### Your goal:
Using the records beneath, say how many lines contain the word "unbleached", without comment.

### Stored data entries:
◇ ◇ ◇ ◇

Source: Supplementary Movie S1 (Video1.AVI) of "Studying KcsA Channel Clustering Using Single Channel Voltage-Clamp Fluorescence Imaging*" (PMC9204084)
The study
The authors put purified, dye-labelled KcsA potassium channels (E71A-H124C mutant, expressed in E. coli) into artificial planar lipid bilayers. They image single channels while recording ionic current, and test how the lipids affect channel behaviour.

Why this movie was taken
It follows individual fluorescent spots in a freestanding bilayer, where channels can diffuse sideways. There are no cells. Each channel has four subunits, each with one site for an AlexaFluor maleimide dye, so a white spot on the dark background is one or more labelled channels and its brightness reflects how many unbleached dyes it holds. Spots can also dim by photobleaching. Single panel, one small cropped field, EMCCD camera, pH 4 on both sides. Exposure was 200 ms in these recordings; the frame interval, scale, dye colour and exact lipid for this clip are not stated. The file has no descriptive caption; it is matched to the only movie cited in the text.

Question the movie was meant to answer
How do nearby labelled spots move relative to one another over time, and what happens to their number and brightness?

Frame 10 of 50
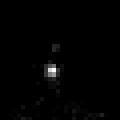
KcsA is a bacterial potassium channel built from four identical subunits around one central pore. In other work, acid on its intracellular side opens the inner gate, and the E71A mutation removes inactivation at the selectivity filter (PMC5711375), so at pH 4 these channels should be mostly active, although fluorescence alone cannot show gating. Each subunit carries a cysteine at position 124, near the intracellular end of the pore-lining helix, so one tetramer can hold up to four Alexa dyes. The freestanding bilayer acts as a two-dimensional fluid with no solid support beneath it, in which channels should diffuse by thermal motion. The movie tests whether neighbouring channels wander independently, meet and stay together, or separate, with brightness reporting the remaining dyes.

The membrane holds two labelled sources, which have been present since light first appears in frame 3. The bright one is a compact spot blurred to about the optical limit, far larger than the protein; it could be one well-labelled tetramer or several channels too close to resolve. The fainter one returns in every frame as a small compact peak, so it is a labelled source with fewer working dyes and not background, unlike the dim signal that flickers at random elsewhere. From frame 3 to frame 9 both shift one spot width or a little more, mainly in the same direction, which suggests shared membrane drift on top of diffusion. Their separation, a little over three spot widths at first, falls to about two and a half by frame 10, so they also move relative to each other.

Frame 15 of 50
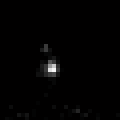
The weaker KcsA source moves steadily sideways through the lipid, by about one spot width in five frames, while the bright source stays within a quarter of a spot width of its starting place. Uniform drift of the whole membrane would have carried both together, so the weaker source is probably diffusing on its own or riding a local flow. The bright source seems less mobile just now, but it covered more than a spot width before frame 10, so it is not fixed. Size is a poor explanation for the pause: in freestanding bilayers diffusion falls only weakly as a membrane inclusion grows (PMC6023006). Chance or passing local restraint would do.

The weaker source gives roughly a fifth of the bright one's light, as expected if it carries fewer working dyes. Neither source shows a lasting step down. The bright peak dips in frame 12, but its light then spreads over a wider area and the total hardly changes, so no dye need have been lost.

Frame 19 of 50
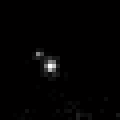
The weaker KcsA source keeps wandering through the fluid bilayer and now swings partly around its bright neighbour. It moves about one spot width, while the bright source shifts by less than a third of that. Their separation falls only from a little over two spot widths to just under two, so most of this motion changes their relative direction. The weaker source has not clearly turned back along its sideways path since frame 10, which makes the path straighter than a typical random walk. A local flow or attraction could do that, but so few steps cannot exclude chance, and this small approach is not evidence of binding. The faint signal bridging them is probably overlap of their blurred edges, because two distinct peaks remain.

The weaker source gives nearly twice its earlier average light in the last two frames. Less movement during the exposure would sharpen its peak but not add this much, so dyes returning from a dark state, changing excitation or focus, camera fluctuations or overlap with the bright source are more likely; bleaching can only remove light. The bright source shows no bleaching step. Its low mobility over these frames hints only weakly at local restraint.

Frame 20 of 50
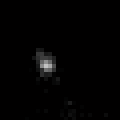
The two labelled KcsA sources are now close enough in the bilayer that their blurred images run together. The bright source makes one of its larger steps so far, about half a spot width toward its neighbour, while the weaker one hardly shifts but loses its sharp peak and becomes a faint shoulder on the bright source's near edge. Their separation falls from nearly two spot widths to about one and a half. Since they do not shift in the same direction, diffusion explains this better than drift of the whole membrane. The step also weakens my suggestion that the bright source is restrained, although overlapping light may exaggerate it.

Both peaks dim, yet the combined light is as high as in the previous frame and is only spread over a wider area. That points to movement during the exposure and overlap, not dye bleaching. Overlap of the images does not show contact: the channels are far smaller than the blur and could still be well apart. Whether they stay together or separate is the next test.

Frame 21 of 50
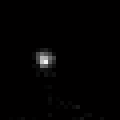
The two labelled KcsA sources have come closer in the bilayer than the optics can resolve, so they now appear as one compact spot. The weaker source's shoulder is gone as a separate feature, while the bright peak has moved another two thirds of a spot width toward where it lay. This second step toward the neighbour further weakens my idea that the bright source is restrained, although the weaker source's overlapping light exaggerates its apparent shift.

The merged spot gives as much light as the two sources gave together just before, clearly more than the bright one alone, and its image is about a quarter broader than the bright source's had been. Both signs say that the weaker source's dyes are still shining inside the spot, so it has joined the bright source's image and not simply bleached. Diffusion could bring them this close without attraction. Channels sharing one blurred spot may still be many protein widths apart, so binding would require them to keep moving together.

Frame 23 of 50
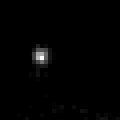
The labelled KcsA sources still share one unresolved spot, whose centre moves diagonally by about half a spot width in two frames. Since frame 19 the bright source's peak has covered about one and a half spot widths, and the merged spot now lies within about a third of a spot width of where the weaker source was last resolved. The bright source has therefore closed most of the gap, so it is not held in place; why it moves more now than before is unknown. With no second resolved source as a reference, drift of the whole membrane can no longer be separated from diffusion. Frame 22's bent bright core could reflect two sources not quite on top of each other, but movement during the exposure or camera noise could give the same shape.

The summed light falls by about a tenth in frame 23 but stays above what the bright source gave alone, so the weaker source probably still contributes. The faint signal beside the spot is no stronger than background flicker and does not show separation. Three merged frames suit either a chance encounter or association, so binding remains untested.

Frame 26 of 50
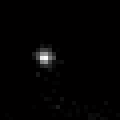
The labelled KcsA sources stay within one unresolved spot, which stops advancing after frame 23 and turns back. Over three frames it moves just under half a spot width sideways, undoing the sideways part of the shift made from frame 21 to frame 23. This reversal suits diffusion better than steady membrane drift. The core changes from a single brightest point to two equally bright neighbours, most simply because the centre now falls between camera elements. No second peak or lasting shoulder shows the weaker source leaving.

The merged state has now lasted six frames. The weaker source earlier covered a spot width or so in a similar number of frames, so its failure to reappear modestly favours association, although two independent channels could remain this close by chance. Total light dips in frames 24 and 25 and recovers fully in frame 26. It stays above what the bright source gave alone, and the image remains broader than that source was, so hidden bleaching of the weaker source does not explain why it no longer appears.

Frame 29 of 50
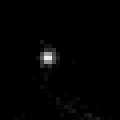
The merged KcsA spot keeps moving through the bilayer as a unit, advancing a little over a third of a spot width in three frames and in the same direction as over the previous three. Its brightest core changes shape as expected when a single blurred image crosses the camera grid in small steps. A run of this length in one direction can occur by chance in thermal diffusion, but slow membrane drift could also contribute.

No second peak breaks away. A faint point just outside the spot persists through frame 28 and then fades, but it is too weak and isolated to show a departing channel. The sources have now been unresolved for nine frames, modestly strengthening the case for association. Total light varies by roughly a tenth but stays near the level of the two sources together, so the weaker source's dyes are probably still present. Independent channels remaining within the blur by chance is the main alternative.

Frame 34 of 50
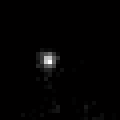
The merged KcsA spot slows and lingers in the bilayer, moving about a third of a spot width overall in five frames, about what it covered in the previous three. Most of that shift comes in the first step, after which its centre wavers sideways by a smaller amount and returns. Uneven, reversing steps are expected of thermal diffusion and argue against steady membrane drift, although they are close to the limit of what this coarse image can resolve.

The weaker source still does not emerge. The core bulges on one side in frame 30 and on the opposite side in frame 31, then becomes compact again, so the bulges are probably noise or motion blur and not a channel leaving. The sources have now been unresolved for fourteen frames, which adds modestly to the case for association. Total light is steady and as high as the two sources gave together before they merged, and the image stays broader than the bright source alone had been. Both argue that the weaker source's dyes have not bleached.

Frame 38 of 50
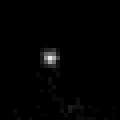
The merged KcsA spot keeps jittering slowly in the bilayer, with a net shift of about a third of a spot width in four frames. A small step comes first, then its centre barely moves until another sideways step in the last frame. Such pauses and changes of direction suit thermal diffusion, although noise can account for much of movement this small.

The weaker source has still not separated after eighteen unresolved frames. Faint signal recurs far from the spot, but its pattern rearranges every frame without forming a compact peak, so it is more likely uneven background than a departing channel. Up to frame 37 the spot's light stays above what the bright source gave alone, which favours both sources still being inside it over hidden bleaching of the weaker one. Association and chance proximity remain the main readings.

The spot's light dips, recovers in frame 37 and falls again in frame 38. The recovery rules out permanent bleaching for the first dip, while the latest fall must persist before it could count as dye loss.

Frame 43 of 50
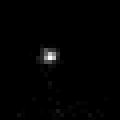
The merged KcsA spot wavers almost in place, so its protein is still diffusing slowly through the bilayer or sitting near the limit of measurable motion. Its centre shifts sideways by about a quarter of a spot width in frame 39 and by a similar amount at right angles in frame 40. It then lingers before moving back sideways in frame 43, for a net shift of only about a fifth of a spot width. This returning path again argues against steady membrane drift.

The fall in light seen in frame 38 now persists. The spot dims further in frames 40 and 41 and recovers by frames 42 and 43, but only to the level of frames 38 and 39, about a tenth below the average of the earlier merged frames. This suits loss of one or a few dyes, from either source. A slow change in focus or excitation is also possible, because the light of the two sources dipped and recovered reversibly before they merged.

No second source emerges after twenty-three unresolved frames. The spot remains brighter and broader than the bright source was alone, so part of the weaker source's light may still be there, but hidden bleaching is now harder to exclude.

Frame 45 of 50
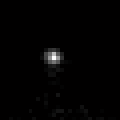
The merged KcsA spot starts moving through the bilayer again, its centre shifting sideways by about two fifths of a spot width in two frames, more than its net shift over the previous five. The move comes as two similar steps in one direction, continuing the last step of frame 43, and is more convincing than a one-frame flicker. A short run after a pause still suits thermal diffusion, although brief membrane drift could look the same with no second source for comparison. The protein is therefore slow but still mobile, not firmly held.

No resolved neighbour is left behind. A faint tail on one flank is visible in frames 44 and 45, but it rearranges and forms no compact peak, so it is weak evidence for a departing channel. Total light stays near the lower level reached in frame 38, consistent with a small lasting dye loss. Whether the weaker source still contributes, and moves jointly with the bright one, remains undecided after twenty-five unresolved frames.

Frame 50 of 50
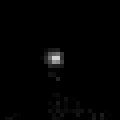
The merged KcsA spot slows again in the bilayer, its centre wandering by only about a quarter of a spot width overall in five frames. It steps sideways in frame 47, returns most of the way in frame 48 and steps out again in frame 49, while also creeping at right angles. The run of frames 44 and 45 therefore did not continue at that pace, and this halting path again suits slow thermal diffusion, with noise contributing to such small steps.

No second source emerges: isolated faint points beside the spot in frames 47 and 50 do not form a track. The peak looks slightly dimmer in the last two frames, but the total is little changed, so no further dye loss is indicated. The light has stayed about a tenth below its earlier merged level since frame 38.

Overall, two sources approached, became unresolvable and stayed so for thirty frames. The light of both was present in the merged spot up to about frame 37, so the weaker source did not simply bleach as they met; a small lasting dimming followed. Lasting association is plausible, but continued chance proximity, or later bleaching of the weaker source, remains possible.

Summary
KcsA is a tetrameric potassium channel whose four subunits can each carry one dye. In a freestanding bilayer, thermal motion moves labelled channels sideways through fluid lipid, and their brightness follows the unbleached dyes. The frame interval and scale are not stated, so times are frame numbers and distances are in widths of the blurred spot.

From frame 3 the membrane holds one bright source and one weak source, with about a fifth of its light, a little over three spot widths apart. Up to frame 9 both shift mainly in the same direction, which suggests some shared drift. From frames 10 to 19 the weaker source moves about two spot widths and swings partly around its neighbour, while the bright one moves much less. From frames 19 to 23 the bright source's peak moves about one and a half spot widths toward the weaker source; their images join at frame 20 and form one unresolved spot from frame 21. That spot turns back after frame 23 and moves about one and a half spot widths, mostly in one direction, by frame 50, with pauses and reversals. No second source reappears in thirty frames.

The merged spot at first holds the light of both sources, then stays about a tenth dimmer from frame 38. Diffusion explains the uneven paths, although slow membrane drift could contribute. Gating cannot be seen.

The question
The movie answers this partly. From frames 10 to 19 the two sources move relative to each other in ways that uniform membrane drift cannot explain. They then approach (frame 20), merge (frame 21) and stay unresolved through frame 50, so the visible number falls from two to one. This is not simply bleaching of the weaker source: up to frame 37 the merged spot is roughly as bright as the two together and broader than the bright source alone. From frame 38 the light falls by about a tenth and does not return to its earlier level. Loss of one or a few dyes fits, but slow changes in focus or excitation are not excluded, since light also dipped and recovered before the merger. Prolonged joint movement fits association, but the movie cannot prove binding, because the sources could stay within the blur by chance and the weaker one could have bleached later. Channel number per spot stays unknown.

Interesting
1. The weaker source moves more than the bright one from frames 10 to 19, and nearly straight. A larger bright cluster is a poor explanation, because diffusion in freestanding bilayers depends only weakly on inclusion size (PMC6023006), and the bright source moved more than a spot width before frame 10. Local flow, attraction or chance could do it. Confidence is low with such short tracks. Many tracks with fixed markers in the membrane would separate flow from diffusion.

2. The bright source takes its larger steps at the encounter (frames 20 to 23) and ends close to where the weaker source was last resolved. This could be chance, local flow, attraction, or a position pulled by overlapping light. Confidence is low. Two-colour labelling would track each partner separately.

3. The sources remain unresolved for thirty frames after meeting. In other work KcsA tetramers self-associate into clusters, which anionic lipids disperse, and clustered channels can gate together (PMC7177331). The same association may be at work here, but confidence is low to moderate, because the blur hides distances far larger than a channel. Two-colour co-tracking or FRET across lipid mixtures, compared with simulated random encounters, could test it; simultaneous current recordings could show whether close channels gate together.

◇ ◇ ◇ ◇

### Solution to the exercise:
2